[Items from a data source]
--- START ---

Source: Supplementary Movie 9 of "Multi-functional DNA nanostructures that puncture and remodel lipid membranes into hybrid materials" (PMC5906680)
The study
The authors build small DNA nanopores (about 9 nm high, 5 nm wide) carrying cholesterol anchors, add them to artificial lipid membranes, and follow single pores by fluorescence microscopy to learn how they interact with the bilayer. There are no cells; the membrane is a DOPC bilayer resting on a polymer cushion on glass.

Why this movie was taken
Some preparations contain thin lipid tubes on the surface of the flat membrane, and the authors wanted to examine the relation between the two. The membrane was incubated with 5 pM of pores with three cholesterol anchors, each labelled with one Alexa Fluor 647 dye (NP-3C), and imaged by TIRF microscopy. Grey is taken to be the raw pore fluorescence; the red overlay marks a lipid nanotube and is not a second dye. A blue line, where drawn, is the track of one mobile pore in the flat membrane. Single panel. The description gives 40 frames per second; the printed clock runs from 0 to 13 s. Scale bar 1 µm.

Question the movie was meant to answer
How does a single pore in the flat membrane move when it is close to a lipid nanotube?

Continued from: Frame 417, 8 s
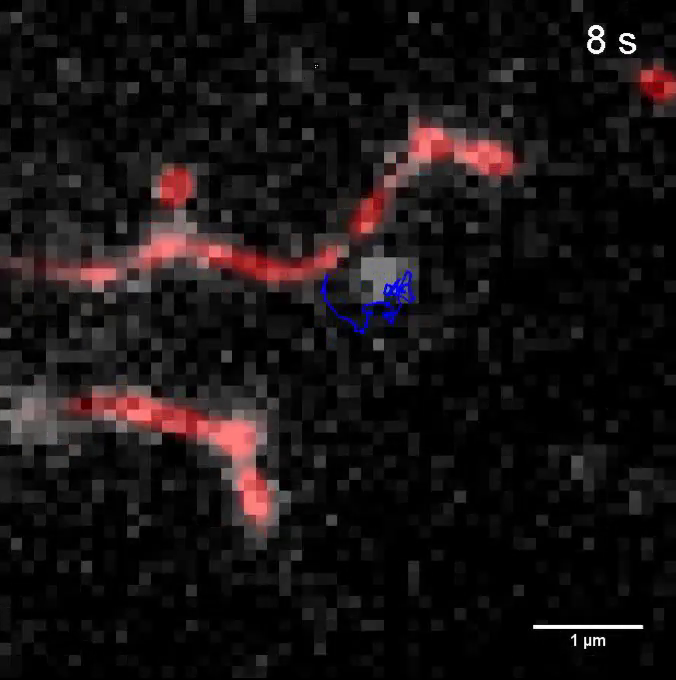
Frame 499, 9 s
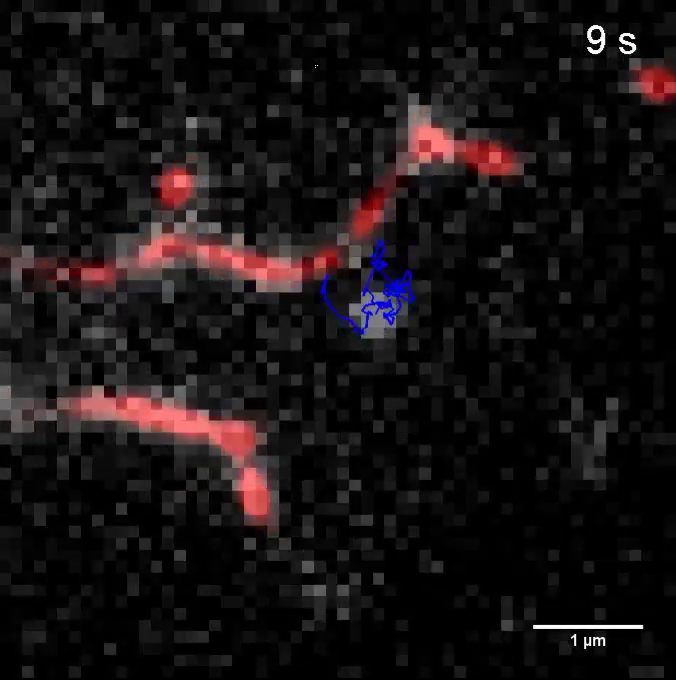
The pore drifts out of its slow patch toward the upper nanotube and hovers in front of the bend, then leaves again on the side it came from. For about a second and a half its dye stays roughly 0.3 to 0.5 µm from the tube. It comes nearest, about 0.25 to 0.3 µm, beside the swelling just past the bend, and finally retreats to about 0.7 µm. The track's long straight steps toward and away from the tube span stretches in which positions were missed; its dye moved there gradually. Leaving the patch unaided shows that whatever slowed it there, cushion drag, a defect or chance, was not permanent trapping.

I count this as a fifth approach, but it is more distant than the others, so contact is doubtful and ordinary diffusion could turn the pore at this distance. It adds little to the case for an obstacle. The long hover shows again that the pore can stay local without clear contact, so it gives no firm support for capture.

Dye signal persists on the tube's thin stretch while the tracked pore is clear of it, probably from other pores. The faint distant spot stays where it was, as an immobile source should.

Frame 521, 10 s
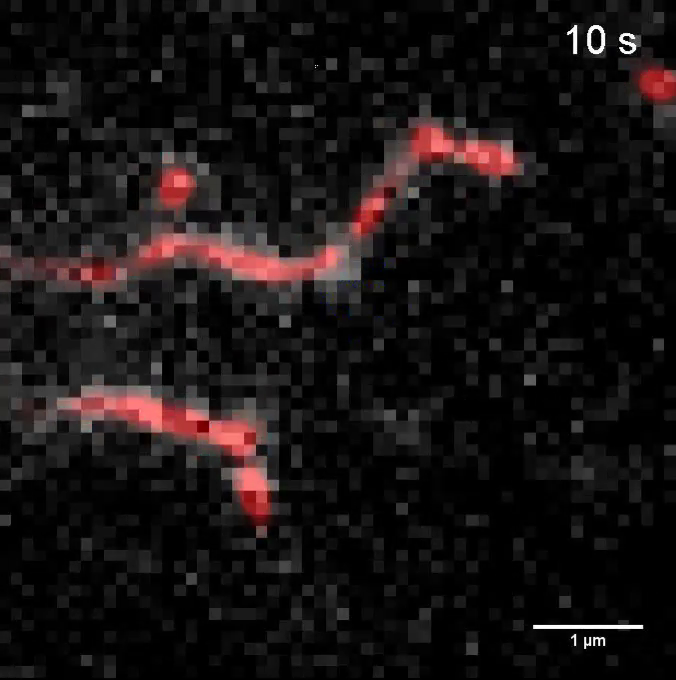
The pore approaches the upper nanotube's bend a sixth time and, unlike before, has reached the tube itself by the end of the interval. For the first quarter of a second or so it makes only small steps about 0.4 to 0.65 µm from the tube. It then moves almost straight in. The track stops about 0.15 µm from the tube's midline, while the pore's dye goes on to within about 0.1 µm. Its net shift of about 0.5 to 0.65 µm in less than half a second is fast for its earlier diffusion, but one such run is not improbable in ten seconds, so no pull from the tube is needed.

The track then ends, and the last dye signal lies at the bend, where it can no longer be separated from the tube. Here merging with tube dye probably defeated the tracking, since the signal itself shows close approach. The pore may be touching the tube's base, slipping beneath it or entering its membrane; none can be distinguished yet. No signal emerges on the far side, so crossing remains unseen. Whether the pore reappears on the same side will be the next test of a barrier.

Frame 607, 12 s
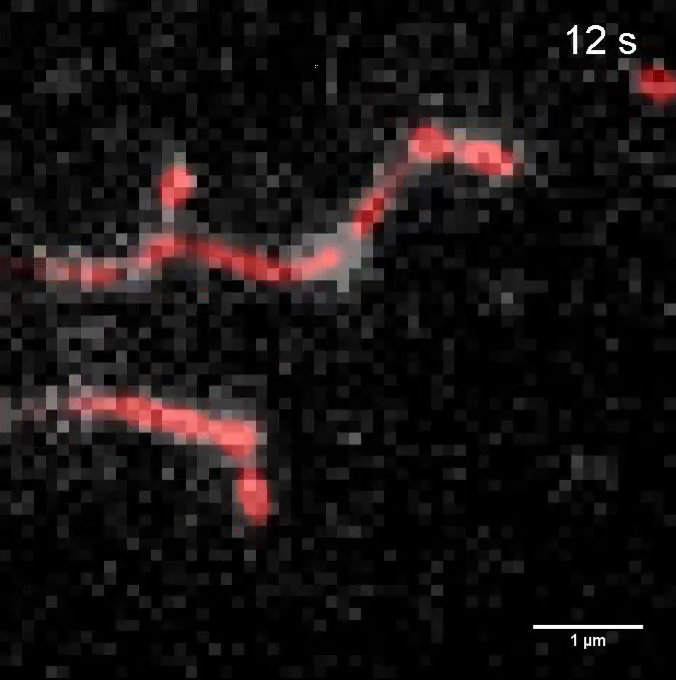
The pore has moved onto the line of the upper nanotube at the bend and stays there, so the sixth approach differs from all the earlier ones. A compact dye patch covers the tube, centred on its midline and bordering both sides, throughout the interval. During the earlier lingering the dye had sat about 0.25 µm off on the near side. The bend is about twice as bright as when the pore was away, and the rise begins just as the tracked pore arrives and vanishes from the flat membrane. Other pores have lit the bend before, but only for a few tenths of a second, so this is very probably the tracked pore although no track is drawn.

In this 1.7 s a free pore would typically move about 0.6 to 0.7 µm, but the patch only jostles by about 0.1 µm. This revives the case for holding, which I had weakened: a simple obstacle would turn the pore away but not keep it. The pore may be wedged beneath the tube, bound at its contact with the sheet, or inside the tube's membrane at the bend; height is not resolved here. It has not come out on the far side, so it has reached the tube's line without yet crossing it.

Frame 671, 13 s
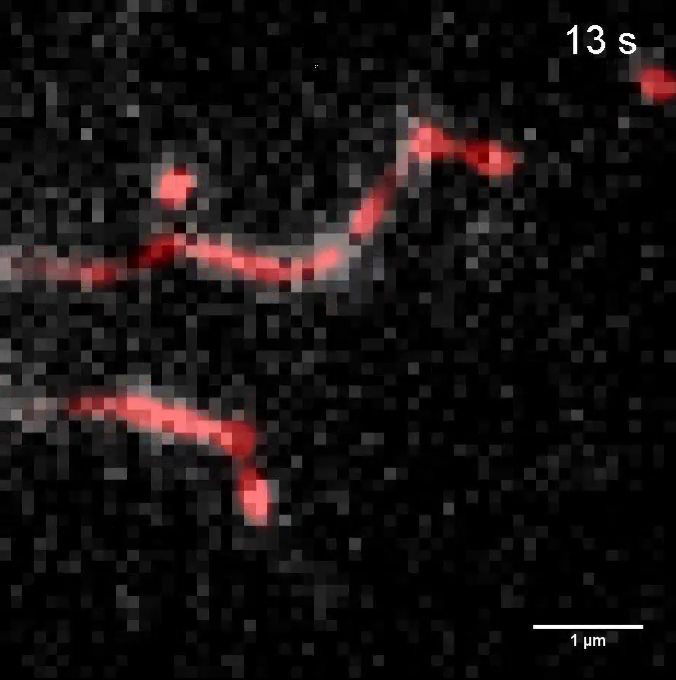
The pore remains on the line of the upper nanotube at the bend, without release or crossing, but it is not rigidly stuck. Its dye patch slides about 0.3 µm along the shaft, away from the bend, then returns, all within 1.3 s. Across the tube it scarcely moves and stays centred on the midline, rather than on the near side. The pore is therefore free to creep along the tube's line but not to step off it. Together with the previous interval, the stay reaches about three seconds, in which a free pore would typically move about 0.8 µm.

Confinement across the line with slow motion along it fits a pore caught where the tube lies on the sheet, or one held within a short stretch of tube membrane. Unhindered entry is less likely, because a pore moving fast in the tube should spread its signal along it. Other pores cannot be fully excluded, but a patch bright in every frame is unlike the tube's usual flicker.

Overall, five approaches ended in same-side return and the sixth in retention on the tube. The tube thus probably hinders free passage and can hold a pore at its line, but one pore's random walk cannot show how general this is.

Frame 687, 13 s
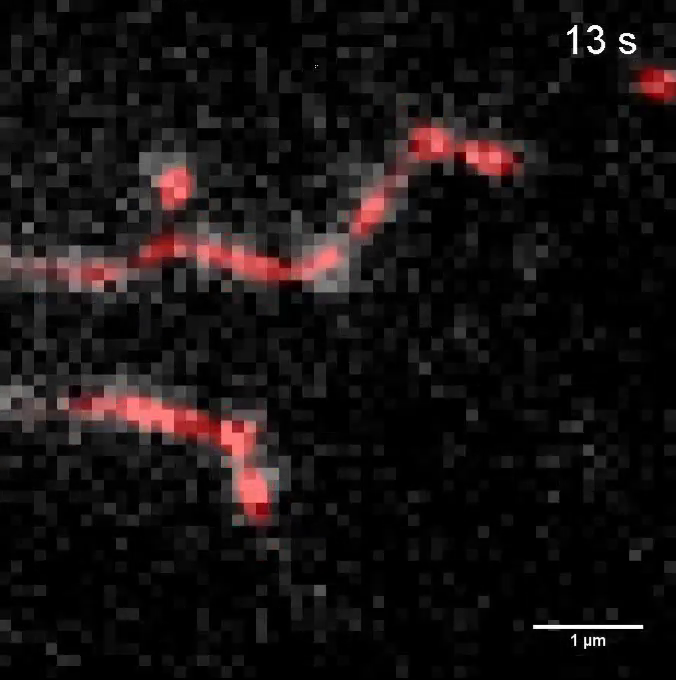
The pore stays on the line of the upper nanotube at the bend, with no release and no crossing. Its dye remains as bright as in the preceding seconds, still centred on the tube, and only jostles by about 0.1 µm along it. No comparable patch moves into the flat membrane on either side, so the sixth approach ends in retention as far as the movie shows.

The interval lasts only about a third of a second, in which a free pore would typically move about 0.3 µm, so by itself it adds little to the case for holding. What matters is that it extends an unbroken stay of more than three seconds. A pore caught at the tube's contact with the sheet and one confined to a short stretch of tube membrane would look the same here, so I cannot choose between them. Dye along the shafts and at the lower tube's end only flickers.

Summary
Cholesterol anchors hold a DNA nanopore in or on a fluid DOPC bilayer, where it can diffuse sideways. In flat membrane the tracked pore wandered randomly at about 0.05 µm²/s. This is far below the 2 to 3 µm²/s reported for a lipid dye in another supported bilayer (PMC4704007), probably because of anchor drag or contact with the cushion. It started beside the upper nanotube's bend, returned within the first second, and lingered there until about 1.6 s. By 2 s it was back in flat membrane. It entered the gap between the tubes at 3 to 4 s but turned back before contacting the lower one. It approached the bend again at about 5.2 and 6.3 s, and hovered in front of it from about 8.3 to 9.8 s, each time leaving on the side it came from. Its slow mobility was unchanged after each release. At about 10.4 s it moved onto the tube's line at the bend, and the track ended. A compact dye patch then stayed on the tube's midline to the end at 13.7 s. Weaker dye signal fluctuated along both tubes, probably from pores in or on their membrane.

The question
Partly answered. Close to the nanotube the pore diffused irregularly, sometimes along the edge, and never crossed visibly. Five approaches ended on the original side, as shown by the intervals at 0 to 2, 5, 6 and 8 to 9 s; the last came no nearer than about 0.3 µm. The sixth ended differently. For over three seconds, in the intervals at 12 and 13 s, the dye was centred on the tube and spread only about 0.02 µm across it and 0.1 µm along it, with one slide of 0.3 µm. Over similar times in flat membrane the pore spread by at least 0.14 µm in every direction. The tube, or its contact with the bilayer, therefore probably hinders free passage and can hold a pore on its line. No track is drawn then, but the bend doubled in brightness just as the pore arrived, so identity is very likely. One pore, missed positions and optical resolution leave chance reversals and brief tube entry possible.

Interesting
The retained pore may be wedged beneath the tube, bound at its contact, or held in a short stretch of tube membrane. Free travel inside the tube is unlikely: in the study's movie of tube diffusion, pores run a micrometre or more along a tube within a few tenths of a second. Confidence in retention is fairly high; in its cause, low. A separate lipid dye and differently coloured sparse and bulk pores would show where it sits.

Dye flickers along the tubes in patches that persist for about 0.1 to 0.2 s, longer than frame noise. Pores in tube membrane, moving faster than in the flat sheet, would explain this, though single pores are not resolved. In the study's bleaching movie a tube recovers from one end and later than the flat bilayer around it, suggesting lipids enter mainly there and not along the shaft. Finding such junctions in this field would tell whether the bend is one.

The pore alternates between slow patches and longer moves far from any tube. Cushion contact, small defects or chance could explain this; my confidence in a real cause is low. Many tracks compared with simulated diffusion, softer cushions and pores with fewer anchors could separate these causes.

--- END ---

_EXERCISE OBJECTIVE_:
Keep every word of the records above exactly, and return them with no pictures.

_ANSWER SPACE_:
Source: Supplementary Movie 9 of "Multi-functional DNA nanostructures that puncture and remodel lipid membranes into hybrid materials" (PMC5906680)
The study
The authors build small DNA nanopores (about 9 nm high, 5 nm wide) carrying cholesterol anchors, add them to artificial lipid membranes, and follow single pores by fluorescence microscopy to learn how they interact with the bilayer. There are no cells; the membrane is a DOPC bilayer resting on a polymer cushion on glass.

Why this movie was taken
Some preparations contain thin lipid tubes on the surface of the flat membrane, and the authors wanted to examine the relation between the two. The membrane was incubated with 5 pM of pores with three cholesterol anchors, each labelled with one Alexa Fluor 647 dye (NP-3C), and imaged by TIRF microscopy. Grey is taken to be the raw pore fluorescence; the red overlay marks a lipid nanotube and is not a second dye. A blue line, where drawn, is the track of one mobile pore in the flat membrane. Single panel. The description gives 40 frames per second; the printed clock runs from 0 to 13 s. Scale bar 1 µm.

Question the movie was meant to answer
How does a single pore in the flat membrane move when it is close to a lipid nanotube?

Continued from: Frame 417, 8 s
Frame 499, 9 s
The pore drifts out of its slow patch toward the upper nanotube and hovers in front of the bend, then leaves again on the side it came from. For about a second and a half its dye stays roughly 0.3 to 0.5 µm from the tube. It comes nearest, about 0.25 to 0.3 µm, beside the swelling just past the bend, and finally retreats to about 0.7 µm. The track's long straight steps toward and away from the tube span stretches in which positions were missed; its dye moved there gradually. Leaving the patch unaided shows that whatever slowed it there, cushion drag, a defect or chance, was not permanent trapping.

I count this as a fifth approach, but it is more distant than the others, so contact is doubtful and ordinary diffusion could turn the pore at this distance. It adds little to the case for an obstacle. The long hover shows again that the pore can stay local without clear contact, so it gives no firm support for capture.

Dye signal persists on the tube's thin stretch while the tracked pore is clear of it, probably from other pores. The faint distant spot stays where it was, as an immobile source should.

Frame 521, 10 s
The pore approaches the upper nanotube's bend a sixth time and, unlike before, has reached the tube itself by the end of the interval. For the first quarter of a second or so it makes only small steps about 0.4 to 0.65 µm from the tube. It then moves almost straight in. The track stops about 0.15 µm from the tube's midline, while the pore's dye goes on to within about 0.1 µm. Its net shift of about 0.5 to 0.65 µm in less than half a second is fast for its earlier diffusion, but one such run is not improbable in ten seconds, so no pull from the tube is needed.

The track then ends, and the last dye signal lies at the bend, where it can no longer be separated from the tube. Here merging with tube dye probably defeated the tracking, since the signal itself shows close approach. The pore may be touching the tube's base, slipping beneath it or entering its membrane; none can be distinguished yet. No signal emerges on the far side, so crossing remains unseen. Whether the pore reappears on the same side will be the next test of a barrier.

Frame 607, 12 s
The pore has moved onto the line of the upper nanotube at the bend and stays there, so the sixth approach differs from all the earlier ones. A compact dye patch covers the tube, centred on its midline and bordering both sides, throughout the interval. During the earlier lingering the dye had sat about 0.25 µm off on the near side. The bend is about twice as bright as when the pore was away, and the rise begins just as the tracked pore arrives and vanishes from the flat membrane. Other pores have lit the bend before, but only for a few tenths of a second, so this is very probably the tracked pore although no track is drawn.

In this 1.7 s a free pore would typically move about 0.6 to 0.7 µm, but the patch only jostles by about 0.1 µm. This revives the case for holding, which I had weakened: a simple obstacle would turn the pore away but not keep it. The pore may be wedged beneath the tube, bound at its contact with the sheet, or inside the tube's membrane at the bend; height is not resolved here. It has not come out on the far side, so it has reached the tube's line without yet crossing it.

Frame 671, 13 s
The pore remains on the line of the upper nanotube at the bend, without release or crossing, but it is not rigidly stuck. Its dye patch slides about 0.3 µm along the shaft, away from the bend, then returns, all within 1.3 s. Across the tube it scarcely moves and stays centred on the midline, rather than on the near side. The pore is therefore free to creep along the tube's line but not to step off it. Together with the previous interval, the stay reaches about three seconds, in which a free pore would typically move about 0.8 µm.

Confinement across the line with slow motion along it fits a pore caught where the tube lies on the sheet, or one held within a short stretch of tube membrane. Unhindered entry is less likely, because a pore moving fast in the tube should spread its signal along it. Other pores cannot be fully excluded, but a patch bright in every frame is unlike the tube's usual flicker.

Overall, five approaches ended in same-side return and the sixth in retention on the tube. The tube thus probably hinders free passage and can hold a pore at its line, but one pore's random walk cannot show how general this is.

Frame 687, 13 s
The pore stays on the line of the upper nanotube at the bend, with no release and no crossing. Its dye remains as bright as in the preceding seconds, still centred on the tube, and only jostles by about 0.1 µm along it. No comparable patch moves into the flat membrane on either side, so the sixth approach ends in retention as far as the movie shows.

The interval lasts only about a third of a second, in which a free pore would typically move about 0.3 µm, so by itself it adds little to the case for holding. What matters is that it extends an unbroken stay of more than three seconds. A pore caught at the tube's contact with the sheet and one confined to a short stretch of tube membrane would look the same here, so I cannot choose between them. Dye along the shafts and at the lower tube's end only flickers.

Summary
Cholesterol anchors hold a DNA nanopore in or on a fluid DOPC bilayer, where it can diffuse sideways. In flat membrane the tracked pore wandered randomly at about 0.05 µm²/s. This is far below the 2 to 3 µm²/s reported for a lipid dye in another supported bilayer (PMC4704007), probably because of anchor drag or contact with the cushion. It started beside the upper nanotube's bend, returned within the first second, and lingered there until about 1.6 s. By 2 s it was back in flat membrane. It entered the gap between the tubes at 3 to 4 s but turned back before contacting the lower one. It approached the bend again at about 5.2 and 6.3 s, and hovered in front of it from about 8.3 to 9.8 s, each time leaving on the side it came from. Its slow mobility was unchanged after each release. At about 10.4 s it moved onto the tube's line at the bend, and the track ended. A compact dye patch then stayed on the tube's midline to the end at 13.7 s. Weaker dye signal fluctuated along both tubes, probably from pores in or on their membrane.

The question
Partly answered. Close to the nanotube the pore diffused irregularly, sometimes along the edge, and never crossed visibly. Five approaches ended on the original side, as shown by the intervals at 0 to 2, 5, 6 and 8 to 9 s; the last came no nearer than about 0.3 µm. The sixth ended differently. For over three seconds, in the intervals at 12 and 13 s, the dye was centred on the tube and spread only about 0.02 µm across it and 0.1 µm along it, with one slide of 0.3 µm. Over similar times in flat membrane the pore spread by at least 0.14 µm in every direction. The tube, or its contact with the bilayer, therefore probably hinders free passage and can hold a pore on its line. No track is drawn then, but the bend doubled in brightness just as the pore arrived, so identity is very likely. One pore, missed positions and optical resolution leave chance reversals and brief tube entry possible.

Interesting
The retained pore may be wedged beneath the tube, bound at its contact, or held in a short stretch of tube membrane. Free travel inside the tube is unlikely: in the study's movie of tube diffusion, pores run a micrometre or more along a tube within a few tenths of a second. Confidence in retention is fairly high; in its cause, low. A separate lipid dye and differently coloured sparse and bulk pores would show where it sits.

Dye flickers along the tubes in patches that persist for about 0.1 to 0.2 s, longer than frame noise. Pores in tube membrane, moving faster than in the flat sheet, would explain this, though single pores are not resolved. In the study's bleaching movie a tube recovers from one end and later than the flat bilayer around it, suggesting lipids enter mainly there and not along the shaft. Finding such junctions in this field would tell whether the bend is one.

The pore alternates between slow patches and longer moves far from any tube. Cushion contact, small defects or chance could explain this; my confidence in a real cause is low. Many tracks compared with simulated diffusion, softer cushions and pores with fewer anchors could separate these causes.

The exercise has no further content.